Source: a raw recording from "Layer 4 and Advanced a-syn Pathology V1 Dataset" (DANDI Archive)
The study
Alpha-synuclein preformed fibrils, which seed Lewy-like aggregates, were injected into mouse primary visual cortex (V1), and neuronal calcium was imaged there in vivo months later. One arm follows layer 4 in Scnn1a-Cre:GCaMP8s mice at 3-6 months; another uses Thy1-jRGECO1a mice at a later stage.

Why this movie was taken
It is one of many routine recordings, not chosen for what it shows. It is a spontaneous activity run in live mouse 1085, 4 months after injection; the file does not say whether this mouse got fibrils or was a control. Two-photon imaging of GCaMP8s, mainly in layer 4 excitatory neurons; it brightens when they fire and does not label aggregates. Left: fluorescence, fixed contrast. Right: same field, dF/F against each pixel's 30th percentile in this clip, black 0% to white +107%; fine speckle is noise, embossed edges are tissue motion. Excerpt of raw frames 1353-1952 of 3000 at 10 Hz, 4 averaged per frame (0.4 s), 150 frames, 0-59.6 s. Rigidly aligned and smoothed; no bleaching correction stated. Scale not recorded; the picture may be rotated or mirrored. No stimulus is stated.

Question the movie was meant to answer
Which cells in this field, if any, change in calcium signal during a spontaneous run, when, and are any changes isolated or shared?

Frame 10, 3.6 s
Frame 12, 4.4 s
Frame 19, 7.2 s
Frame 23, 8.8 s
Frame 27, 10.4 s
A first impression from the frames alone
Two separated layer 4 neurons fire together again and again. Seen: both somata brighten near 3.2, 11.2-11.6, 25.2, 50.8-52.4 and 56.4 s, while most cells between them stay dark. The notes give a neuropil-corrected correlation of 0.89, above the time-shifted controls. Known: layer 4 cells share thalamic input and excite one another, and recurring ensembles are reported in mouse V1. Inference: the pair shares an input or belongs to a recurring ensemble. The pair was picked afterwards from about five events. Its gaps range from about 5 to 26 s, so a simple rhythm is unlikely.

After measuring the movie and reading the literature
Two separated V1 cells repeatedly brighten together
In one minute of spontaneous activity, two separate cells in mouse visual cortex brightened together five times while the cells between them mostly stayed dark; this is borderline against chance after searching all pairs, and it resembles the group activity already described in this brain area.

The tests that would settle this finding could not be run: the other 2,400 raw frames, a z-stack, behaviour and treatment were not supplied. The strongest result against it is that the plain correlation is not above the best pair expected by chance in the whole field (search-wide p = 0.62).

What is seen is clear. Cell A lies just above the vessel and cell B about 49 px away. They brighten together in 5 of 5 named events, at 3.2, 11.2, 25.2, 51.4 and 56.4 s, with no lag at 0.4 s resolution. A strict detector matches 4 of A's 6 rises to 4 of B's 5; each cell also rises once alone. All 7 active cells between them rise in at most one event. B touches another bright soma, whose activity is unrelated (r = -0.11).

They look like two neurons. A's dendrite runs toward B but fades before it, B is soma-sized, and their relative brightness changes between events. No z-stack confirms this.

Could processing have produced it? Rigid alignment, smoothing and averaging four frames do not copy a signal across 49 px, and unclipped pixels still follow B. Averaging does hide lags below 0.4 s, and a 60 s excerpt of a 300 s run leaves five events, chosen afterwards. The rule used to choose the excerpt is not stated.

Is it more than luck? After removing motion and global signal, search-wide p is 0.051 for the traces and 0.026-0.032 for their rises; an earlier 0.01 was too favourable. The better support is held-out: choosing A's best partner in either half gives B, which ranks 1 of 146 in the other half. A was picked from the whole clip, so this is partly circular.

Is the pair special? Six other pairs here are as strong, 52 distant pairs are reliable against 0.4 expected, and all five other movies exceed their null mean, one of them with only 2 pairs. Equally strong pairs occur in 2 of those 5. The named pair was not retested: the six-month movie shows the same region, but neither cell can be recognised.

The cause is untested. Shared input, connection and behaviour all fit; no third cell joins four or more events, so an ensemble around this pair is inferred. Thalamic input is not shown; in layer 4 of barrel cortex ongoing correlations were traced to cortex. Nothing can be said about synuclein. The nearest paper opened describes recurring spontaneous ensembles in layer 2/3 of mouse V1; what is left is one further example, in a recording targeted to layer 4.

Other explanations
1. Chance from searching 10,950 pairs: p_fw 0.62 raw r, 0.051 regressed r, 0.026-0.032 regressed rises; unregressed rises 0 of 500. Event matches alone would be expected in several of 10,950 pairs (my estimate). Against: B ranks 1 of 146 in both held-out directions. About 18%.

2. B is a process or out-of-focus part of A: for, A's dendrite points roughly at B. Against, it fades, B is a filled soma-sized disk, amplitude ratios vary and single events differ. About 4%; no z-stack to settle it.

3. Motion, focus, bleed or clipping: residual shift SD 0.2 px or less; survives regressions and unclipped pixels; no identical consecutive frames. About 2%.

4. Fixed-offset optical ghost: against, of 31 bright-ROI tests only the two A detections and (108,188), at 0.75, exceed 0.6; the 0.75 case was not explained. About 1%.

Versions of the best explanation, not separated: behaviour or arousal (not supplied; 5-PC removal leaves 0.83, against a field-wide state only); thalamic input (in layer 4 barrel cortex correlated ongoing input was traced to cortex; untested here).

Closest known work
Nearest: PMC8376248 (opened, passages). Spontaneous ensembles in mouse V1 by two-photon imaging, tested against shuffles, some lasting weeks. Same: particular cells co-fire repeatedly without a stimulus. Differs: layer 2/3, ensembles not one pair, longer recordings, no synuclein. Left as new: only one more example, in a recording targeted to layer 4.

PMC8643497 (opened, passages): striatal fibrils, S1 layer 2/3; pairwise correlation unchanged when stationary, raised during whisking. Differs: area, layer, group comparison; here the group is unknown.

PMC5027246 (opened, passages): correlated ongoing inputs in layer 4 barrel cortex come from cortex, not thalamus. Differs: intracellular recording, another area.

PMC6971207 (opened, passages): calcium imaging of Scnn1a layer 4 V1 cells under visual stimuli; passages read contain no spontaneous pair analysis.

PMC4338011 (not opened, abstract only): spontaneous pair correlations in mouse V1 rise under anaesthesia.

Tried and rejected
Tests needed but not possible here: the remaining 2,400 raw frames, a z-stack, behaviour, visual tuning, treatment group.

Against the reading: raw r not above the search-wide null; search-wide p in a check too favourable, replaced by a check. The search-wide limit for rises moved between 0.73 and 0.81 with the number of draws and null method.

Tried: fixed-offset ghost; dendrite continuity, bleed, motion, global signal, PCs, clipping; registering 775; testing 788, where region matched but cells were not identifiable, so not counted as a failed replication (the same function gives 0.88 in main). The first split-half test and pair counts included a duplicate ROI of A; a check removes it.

********

**Work instruction:**
Where the line with "Why this movie was taken" ends, your copy should end too; please return exactly the lines from the first line of the data through it.

**Problem solution:**
Source: a raw recording from "Layer 4 and Advanced a-syn Pathology V1 Dataset" (DANDI Archive)
The study
Alpha-synuclein preformed fibrils, which seed Lewy-like aggregates, were injected into mouse primary visual cortex (V1), and neuronal calcium was imaged there in vivo months later. One arm follows layer 4 in Scnn1a-Cre:GCaMP8s mice at 3-6 months; another uses Thy1-jRGECO1a mice at a later stage.

Why this movie was taken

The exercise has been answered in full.